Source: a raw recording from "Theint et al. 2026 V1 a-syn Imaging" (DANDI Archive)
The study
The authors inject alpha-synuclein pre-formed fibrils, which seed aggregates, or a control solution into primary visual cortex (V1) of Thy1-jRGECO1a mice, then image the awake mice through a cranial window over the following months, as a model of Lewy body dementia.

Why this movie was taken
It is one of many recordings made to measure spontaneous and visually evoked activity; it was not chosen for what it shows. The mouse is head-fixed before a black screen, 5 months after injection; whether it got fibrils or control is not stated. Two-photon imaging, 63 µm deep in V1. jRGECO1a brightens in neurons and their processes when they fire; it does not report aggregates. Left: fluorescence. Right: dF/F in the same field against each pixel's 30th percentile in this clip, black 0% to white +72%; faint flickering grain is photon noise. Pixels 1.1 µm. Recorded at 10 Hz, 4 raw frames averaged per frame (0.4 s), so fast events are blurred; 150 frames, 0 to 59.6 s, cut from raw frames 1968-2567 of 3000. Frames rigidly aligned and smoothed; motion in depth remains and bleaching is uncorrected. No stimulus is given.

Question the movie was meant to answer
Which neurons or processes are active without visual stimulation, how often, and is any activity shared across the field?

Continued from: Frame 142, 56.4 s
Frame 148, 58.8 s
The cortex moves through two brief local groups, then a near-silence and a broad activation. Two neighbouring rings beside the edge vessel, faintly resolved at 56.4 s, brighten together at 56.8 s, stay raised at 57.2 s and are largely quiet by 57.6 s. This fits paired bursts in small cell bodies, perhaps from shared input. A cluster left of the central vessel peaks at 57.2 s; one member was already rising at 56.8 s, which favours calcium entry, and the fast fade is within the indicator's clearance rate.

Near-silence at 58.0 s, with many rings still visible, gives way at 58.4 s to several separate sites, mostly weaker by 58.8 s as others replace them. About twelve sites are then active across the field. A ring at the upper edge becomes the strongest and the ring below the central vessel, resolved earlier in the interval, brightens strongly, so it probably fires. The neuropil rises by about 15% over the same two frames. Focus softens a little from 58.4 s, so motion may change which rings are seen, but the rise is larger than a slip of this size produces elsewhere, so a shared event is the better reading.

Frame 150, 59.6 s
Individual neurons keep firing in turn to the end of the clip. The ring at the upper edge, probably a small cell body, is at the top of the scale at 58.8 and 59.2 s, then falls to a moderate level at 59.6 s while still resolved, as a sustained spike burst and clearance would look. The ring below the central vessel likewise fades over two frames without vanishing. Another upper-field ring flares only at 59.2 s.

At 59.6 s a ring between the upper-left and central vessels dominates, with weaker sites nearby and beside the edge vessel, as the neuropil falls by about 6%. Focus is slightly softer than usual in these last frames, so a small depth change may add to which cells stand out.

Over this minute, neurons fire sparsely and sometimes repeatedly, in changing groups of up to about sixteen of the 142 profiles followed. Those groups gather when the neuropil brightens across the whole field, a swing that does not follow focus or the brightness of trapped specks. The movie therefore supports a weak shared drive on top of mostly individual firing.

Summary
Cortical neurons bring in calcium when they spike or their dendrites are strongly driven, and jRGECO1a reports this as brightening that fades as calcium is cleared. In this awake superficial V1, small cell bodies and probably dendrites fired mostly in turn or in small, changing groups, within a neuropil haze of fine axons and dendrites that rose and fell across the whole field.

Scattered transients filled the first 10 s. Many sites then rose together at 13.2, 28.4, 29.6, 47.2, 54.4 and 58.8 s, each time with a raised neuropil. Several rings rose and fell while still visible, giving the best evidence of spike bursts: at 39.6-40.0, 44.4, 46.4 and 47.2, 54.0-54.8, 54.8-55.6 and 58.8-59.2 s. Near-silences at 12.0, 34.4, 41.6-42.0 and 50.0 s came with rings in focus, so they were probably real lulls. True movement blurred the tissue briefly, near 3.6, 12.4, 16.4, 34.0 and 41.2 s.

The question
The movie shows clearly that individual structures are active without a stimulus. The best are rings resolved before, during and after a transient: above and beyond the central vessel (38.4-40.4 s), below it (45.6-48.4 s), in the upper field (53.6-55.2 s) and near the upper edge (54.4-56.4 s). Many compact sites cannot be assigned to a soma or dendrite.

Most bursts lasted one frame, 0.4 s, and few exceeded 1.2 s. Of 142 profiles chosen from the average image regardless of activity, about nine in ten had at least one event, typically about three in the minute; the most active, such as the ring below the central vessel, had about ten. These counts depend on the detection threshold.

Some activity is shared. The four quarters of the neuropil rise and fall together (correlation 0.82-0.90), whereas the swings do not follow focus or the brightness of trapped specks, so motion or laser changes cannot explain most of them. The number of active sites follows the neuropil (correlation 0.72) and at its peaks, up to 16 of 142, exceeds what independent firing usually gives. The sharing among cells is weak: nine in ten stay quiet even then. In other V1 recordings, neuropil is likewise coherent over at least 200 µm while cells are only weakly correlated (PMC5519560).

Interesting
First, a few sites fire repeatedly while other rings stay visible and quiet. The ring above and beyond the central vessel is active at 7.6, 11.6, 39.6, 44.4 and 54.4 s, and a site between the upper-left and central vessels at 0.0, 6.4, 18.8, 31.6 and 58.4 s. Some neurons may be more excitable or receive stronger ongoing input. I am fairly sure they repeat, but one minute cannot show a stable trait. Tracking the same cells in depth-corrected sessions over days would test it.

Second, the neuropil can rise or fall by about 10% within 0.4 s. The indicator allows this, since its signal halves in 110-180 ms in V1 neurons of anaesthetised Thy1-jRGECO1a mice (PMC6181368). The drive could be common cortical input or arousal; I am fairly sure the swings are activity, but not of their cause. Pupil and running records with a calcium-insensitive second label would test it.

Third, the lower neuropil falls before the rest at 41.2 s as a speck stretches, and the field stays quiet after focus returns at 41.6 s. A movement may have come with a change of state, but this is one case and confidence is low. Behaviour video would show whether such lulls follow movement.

Your instructions
The entries above hold the needed span. Transcribe exactly the lines from the one with "Question the movie was meant to answer" to the one with "Continued from: Frame 142, 56.4 s", both included.

Written answer
Question the movie was meant to answer
Which neurons or processes are active without visual stimulation, how often, and is any activity shared across the field?

Continued from: Frame 142, 56.4 s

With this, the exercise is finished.